While my solution to the statistical problem can be found in the full working paper, the point here is simply that you’ve got to be aware that there is more to the story in the patterns you identify: potential unobserved variables, mis-measurement in the data, and bi-directionality between the input and output variables, just to name a few.
“Without big data analytics, companies are blind and deaf, wandering out onto the web like deer on a freeway.” — Geoffrey Moore, Consultant
Beyond business intelligence
Although finding ways to save on money and create better value for your clients are all important, data can also be used to make better hiring decisions. Hiring is important because it not only determines your ability to actually meet client needs, but also influences the way your entire team and organization communicates with one another and solves problems.
Indeed, human capital is the most important type of capital and individuals who are either not on board with the vision or bad apples more generally can stifle an otherwise impactful enterprise.
“Employees are a company’s greatest asset — they’re your competitive advantage. You want to attract and retain the best; provide them with encouragement, stimulus, and make them feel that they are an integral part of the company’s mission.”— Anne M. Mulcahy, Former CEO at the Xerox Corporation
Finding the optimal turnover rate is, therefore important.
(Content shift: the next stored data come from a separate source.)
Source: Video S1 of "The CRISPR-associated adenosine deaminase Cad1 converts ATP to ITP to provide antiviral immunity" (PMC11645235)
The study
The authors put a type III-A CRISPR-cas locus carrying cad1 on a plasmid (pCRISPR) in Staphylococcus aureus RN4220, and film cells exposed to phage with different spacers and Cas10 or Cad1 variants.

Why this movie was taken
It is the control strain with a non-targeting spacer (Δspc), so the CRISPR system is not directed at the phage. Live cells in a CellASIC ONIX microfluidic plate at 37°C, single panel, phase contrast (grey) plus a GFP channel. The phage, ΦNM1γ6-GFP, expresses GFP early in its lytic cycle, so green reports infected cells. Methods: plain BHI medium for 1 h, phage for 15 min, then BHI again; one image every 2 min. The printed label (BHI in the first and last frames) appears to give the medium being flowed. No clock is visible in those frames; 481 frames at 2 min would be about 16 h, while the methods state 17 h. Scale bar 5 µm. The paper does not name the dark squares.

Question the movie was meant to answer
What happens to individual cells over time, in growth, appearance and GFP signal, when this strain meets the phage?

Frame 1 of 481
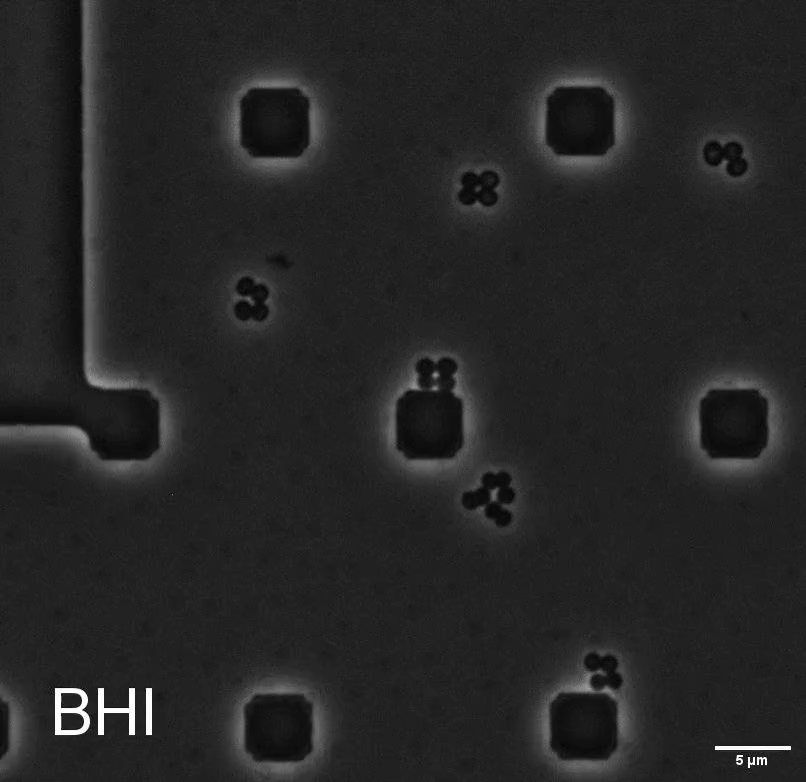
These are *Staphylococcus aureus* cells, each a coccus about 1 µm across with a thick peptidoglycan wall. In this species, successive divisions switch planes and the daughters stay attached for a while, so a cell becomes a tetrad or small cluster. The cells probably carry a type III-A CRISPR plasmid with cad1. In that system, Cas10-Csm uses a guide RNA to recognise phage transcripts, and Cas10 then makes cyclic oligoadenylates. These switch on Cad1, which deaminates ATP to ITP and stops growth. Here the spacer matches nothing in the phage, so Cad1 should stay off. The experiment asks how infection runs without that defence. Staphylococcal phages of this kind typically bind wall teichoic acid, inject DNA, replicate, and burst the host with holin and endolysin. GFP, made early in the lytic cycle, should mark infected cells before any lysis.

For now the cells are uninfected founders in plain BHI. Six small groups, most of about four cells, sit well apart, two of them against the dark squares, which are probably supports of the chamber. Every cell is round and phase-dark, as expected of intact envelopes and dense cytoplasm, and none shows GFP. The tetrads record recent divisions, but a single frame cannot show whether the cells are growing now.

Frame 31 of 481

You want some since your organization needs a way to filter out people who are let in and turn out not to work well, but you also don’t want too much since it distracts from client work and makes employees worry about their jobs.
Now, assuming your human resource team maintains good records of both current and former employees, then you can relate employee characteristics with the probability that an individual leaves.
And, what’s incredible is that you’re not limited to simple measurements, such as gender and education, but rather a whole set of performance metrics and even measures of sentiment based off of employee writing (e.g., emails). For example, natural language processing techniques are now sufficiently advanced that you could feed in a text document with pre-defined key words and filters to measure an individual’s level of aggression.
My friend, Bo Cowgill, at Columbia Business School implemented an experiment precisely along these lines. Specifically, he “trained an algorithm” on historical employee and turnover data, including information from their resumes, to determine how good algorithms are at making hiring decisions, rather than relying purely on managerial discretion.
Perhaps surprisingly, the applicants chosen by the algorithm were more likely to pass their first-round interview, accept the job if they were offered one, and produce more once hired than their counterparts who went through the standard process.
That doesn’t mean we should relegate all decision-making to algorithms. Rather, we should know how to interact and use data to make better decisions that increase the size of the pie for everyone.
So, don’t be afraid of data in the new year — make it work for you and your organization!